14) No one is much moved by exhortations to the effect that they're just selfish and mean. First of all, it's rarely true, except in the case of Objectivists, and they don't care.
15) I don't care how mad you are -- I mean it. No name calling. Unless they call names first. Even then, it's polite to fire a warning shot across the bow.
Authoritarian (wanna-be) leaders control people in many different ways, but social control is one of the bigger and more successful ones. McArdle nips and barks at the members of the blogging community to keep them in line, defining the parameters of discourse and routinely forcing them to commit acts of public obeisance to her and to the public in general. She is the perpetual victim, as someone said recently, because by portraying herself as a victim she can portray her political opponents as victimizers, thereby harming their professional reputations and lowering the influence of liberal ideas in general. McArdle is nothing if not cunning. She (like us) is a Mean Girl, and through long observation and practice (unlike us, who bloomed late), she has perfected social control through manipulation and ritual social humiliations.

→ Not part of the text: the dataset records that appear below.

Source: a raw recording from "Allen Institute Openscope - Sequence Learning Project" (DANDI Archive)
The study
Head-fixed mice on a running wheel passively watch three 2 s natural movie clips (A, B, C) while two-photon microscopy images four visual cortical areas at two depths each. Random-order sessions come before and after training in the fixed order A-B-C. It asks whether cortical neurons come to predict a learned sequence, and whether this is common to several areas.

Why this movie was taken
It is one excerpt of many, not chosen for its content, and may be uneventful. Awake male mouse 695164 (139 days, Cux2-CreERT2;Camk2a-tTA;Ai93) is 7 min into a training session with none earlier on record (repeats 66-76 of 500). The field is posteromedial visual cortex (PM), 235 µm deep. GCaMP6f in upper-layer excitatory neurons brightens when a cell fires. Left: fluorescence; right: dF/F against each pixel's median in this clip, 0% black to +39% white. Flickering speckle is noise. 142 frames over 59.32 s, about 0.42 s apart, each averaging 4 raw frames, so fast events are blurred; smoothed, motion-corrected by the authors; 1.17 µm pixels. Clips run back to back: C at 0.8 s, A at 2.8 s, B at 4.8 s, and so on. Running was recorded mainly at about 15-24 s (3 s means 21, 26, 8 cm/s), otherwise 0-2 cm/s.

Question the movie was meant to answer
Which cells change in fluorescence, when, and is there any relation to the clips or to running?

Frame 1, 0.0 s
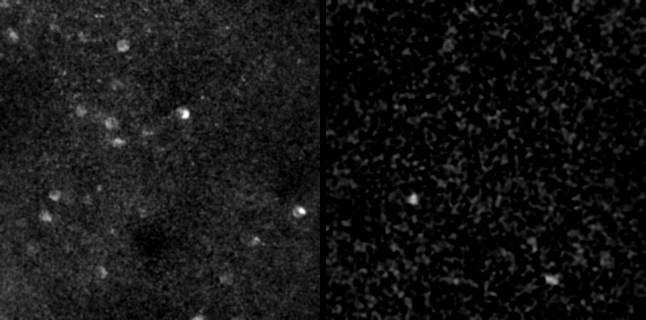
These are layer 2/3 excitatory neurons in area PM, a higher visual area, in an awake mouse that is nearly still. PM cells integrate input from primary visual cortex, other cortical areas and thalamus, under local inhibition and state-dependent neuromodulation. When a cell fires, calcium enters through voltage-gated channels and binds GCaMP6f, which brightens within tens to hundreds of milliseconds and dims over several hundred more as calcium is cleared. The signal therefore reports bursts better than single spikes.

The experiment asks whether repeating A-B-C lets cells anticipate the next clip. At about the 66th repeat, any learning would be early, and one minute in one area cannot show it.

At this moment, about 1.2 s into clip B, the population is mostly quiet. Roughly fifteen somata stand out from the neuropil, yet only two are clearly above their own median, one left of centre and one lower right; both are dim at rest. The two brightest somata show no clear dF/F rise, so their brightness probably reflects more indicator or higher resting calcium. Sparse firing is typical of layer 2/3. Whether the two active cells are responding to B or firing spontaneously cannot be told from one frame. The dark patch low in the field is probably a blood vessel or its shadow.

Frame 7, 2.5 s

McArdle says that people should stick to criticizing her arguments and have nice, civil, bloodless discussion about (abstract) policy. If we were her we'd fervently want the same thing. But we are not her, nor are we her liberal strawmen who are shrill and hysterical, mindlessly angry and mean, and too weak to fight back.
As for McArdle's pleas to move on from the regretted past, let's see what Megan McArdle tells eveyone else to do: (With many, many thanks to Clever Pseudonym)
"Words have consequences, and I'm afraid I've no sympathy with those who complain about it. When you want to blather away into the ether, collecting the accolades and shunning the negative response, you're not advocating for speech to be free -- you're advocating for talk to be cheap."